◆ **Instructions for the task**
Return the following from the records below: each line, word for word, starting with the line that contains "In a coculture" and going on through the line that contains "Continued from: Frame 347 of 891", with nothing outside that range.

-- Opening Marker --

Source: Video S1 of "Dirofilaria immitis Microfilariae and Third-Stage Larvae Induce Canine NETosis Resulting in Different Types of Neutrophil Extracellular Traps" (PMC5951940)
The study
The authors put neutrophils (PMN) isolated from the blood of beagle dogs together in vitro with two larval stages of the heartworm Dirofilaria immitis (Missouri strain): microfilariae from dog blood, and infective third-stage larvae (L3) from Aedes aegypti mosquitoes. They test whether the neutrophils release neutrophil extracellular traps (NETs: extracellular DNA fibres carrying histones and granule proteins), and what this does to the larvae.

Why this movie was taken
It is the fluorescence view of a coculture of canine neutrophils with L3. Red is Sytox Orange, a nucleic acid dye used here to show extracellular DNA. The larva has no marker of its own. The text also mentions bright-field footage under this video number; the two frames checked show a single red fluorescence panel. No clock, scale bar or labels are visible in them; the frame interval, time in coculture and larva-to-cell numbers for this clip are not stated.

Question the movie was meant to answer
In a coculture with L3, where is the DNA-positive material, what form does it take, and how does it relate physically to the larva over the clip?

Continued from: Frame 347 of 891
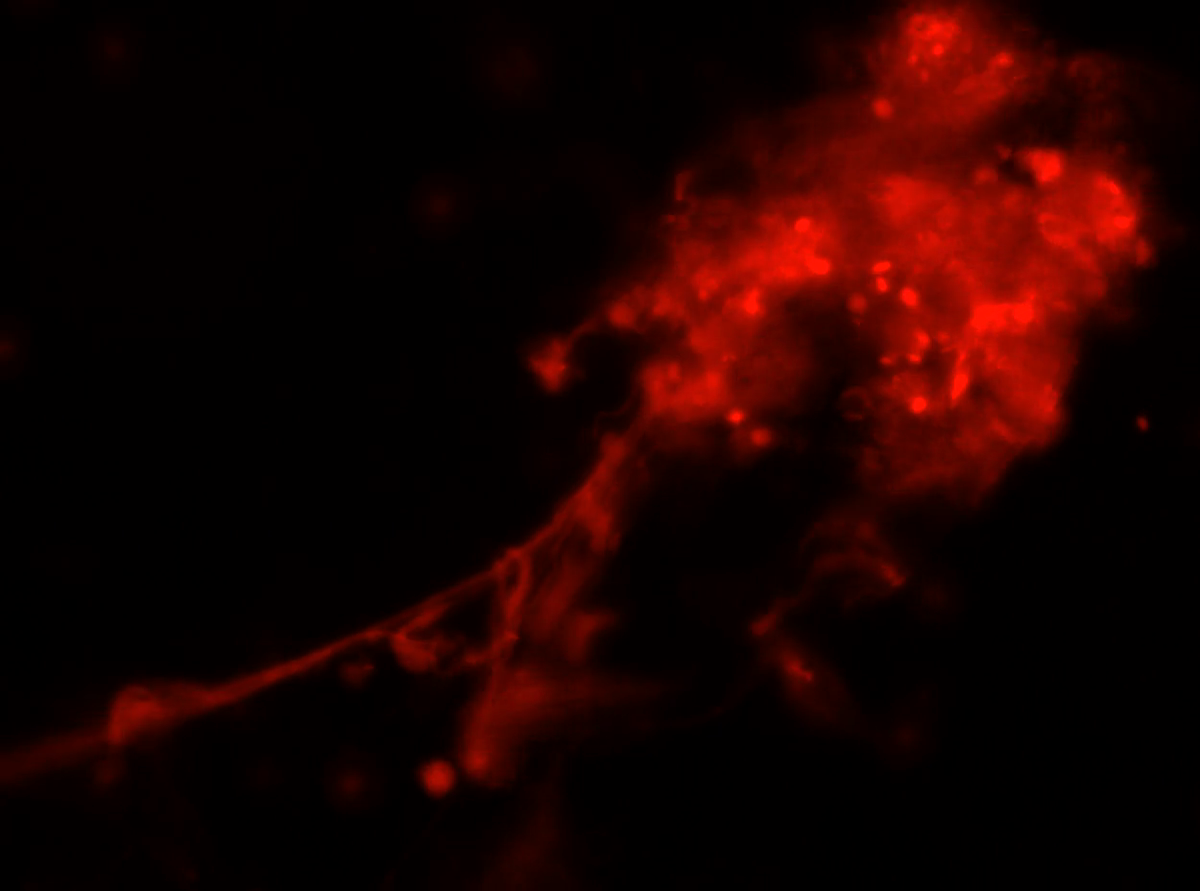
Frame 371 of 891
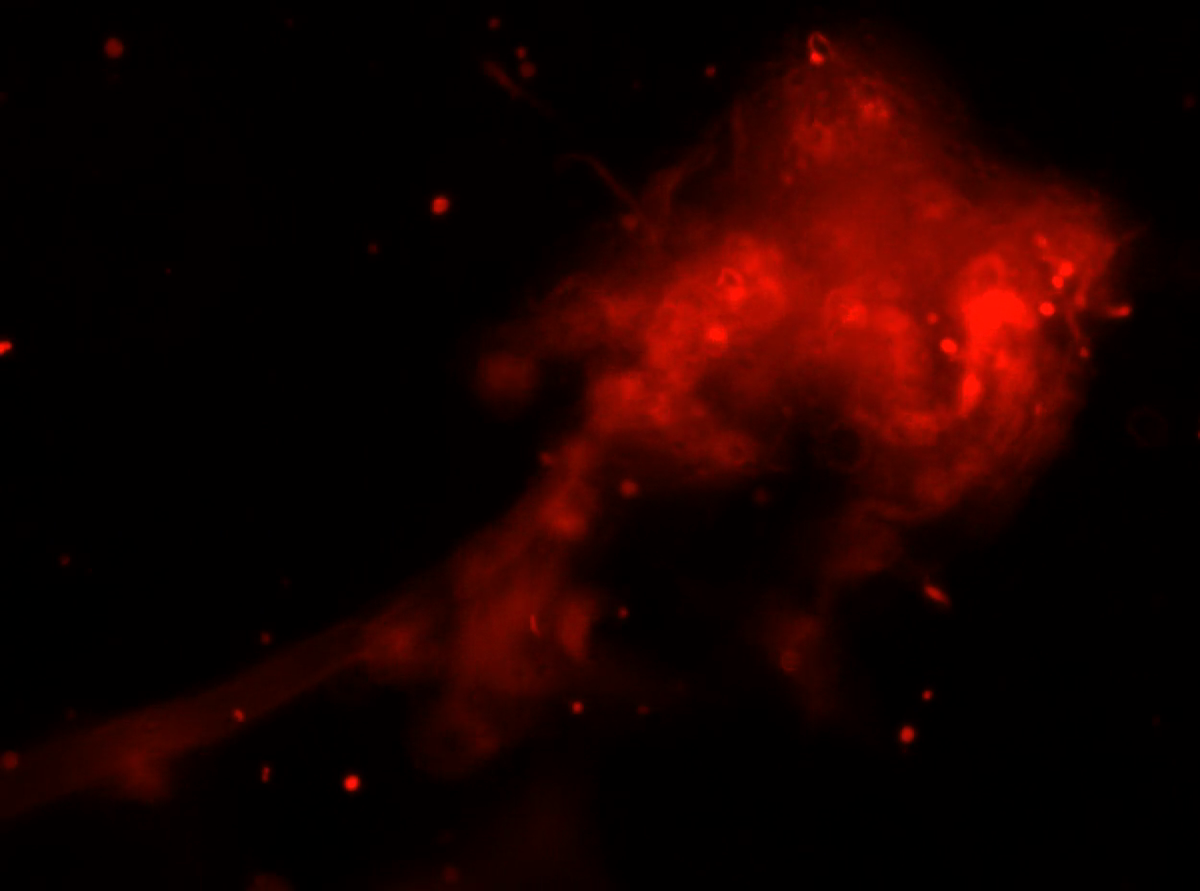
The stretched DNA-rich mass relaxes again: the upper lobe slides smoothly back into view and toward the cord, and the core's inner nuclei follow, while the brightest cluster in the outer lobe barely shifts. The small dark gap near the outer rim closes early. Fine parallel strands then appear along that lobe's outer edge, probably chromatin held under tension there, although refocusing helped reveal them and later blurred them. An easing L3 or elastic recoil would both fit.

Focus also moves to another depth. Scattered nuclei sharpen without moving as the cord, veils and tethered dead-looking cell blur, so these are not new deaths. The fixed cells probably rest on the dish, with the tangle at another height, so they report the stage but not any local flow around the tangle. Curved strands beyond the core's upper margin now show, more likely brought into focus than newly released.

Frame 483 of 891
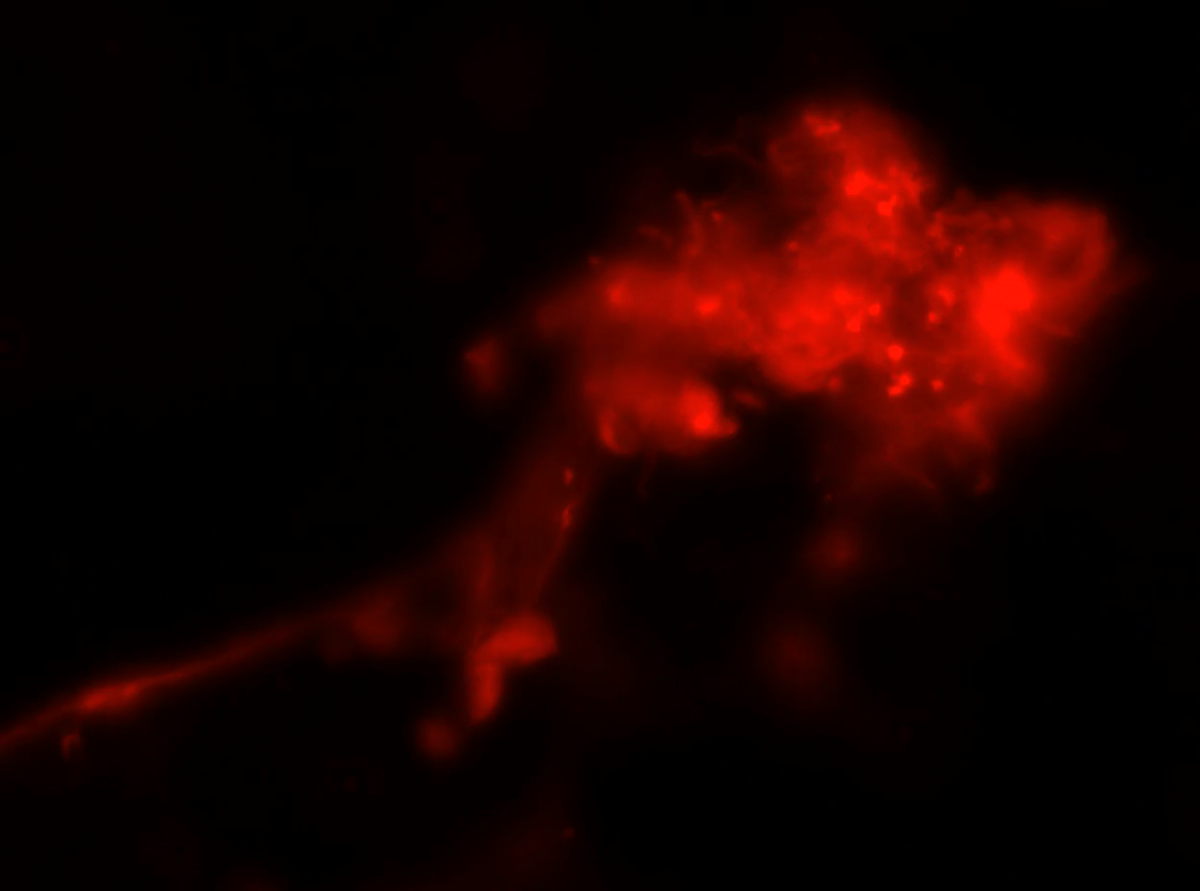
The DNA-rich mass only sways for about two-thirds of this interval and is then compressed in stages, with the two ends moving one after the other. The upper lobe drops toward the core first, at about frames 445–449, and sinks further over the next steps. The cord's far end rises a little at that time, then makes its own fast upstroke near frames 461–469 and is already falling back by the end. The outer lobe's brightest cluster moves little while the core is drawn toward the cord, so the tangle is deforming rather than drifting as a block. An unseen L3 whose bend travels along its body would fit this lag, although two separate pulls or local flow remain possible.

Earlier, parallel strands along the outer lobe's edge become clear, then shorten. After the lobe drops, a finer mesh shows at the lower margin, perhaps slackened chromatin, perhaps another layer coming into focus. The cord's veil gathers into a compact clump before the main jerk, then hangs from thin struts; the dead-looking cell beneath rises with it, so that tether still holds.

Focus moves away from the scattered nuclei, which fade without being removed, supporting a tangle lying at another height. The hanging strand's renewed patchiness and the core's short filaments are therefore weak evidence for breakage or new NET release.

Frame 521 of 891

-- Closing Marker --

◆ **Expected answer**
In a coculture with L3, where is the DNA-positive material, what form does it take, and how does it relate physically to the larva over the clip?

Continued from: Frame 347 of 891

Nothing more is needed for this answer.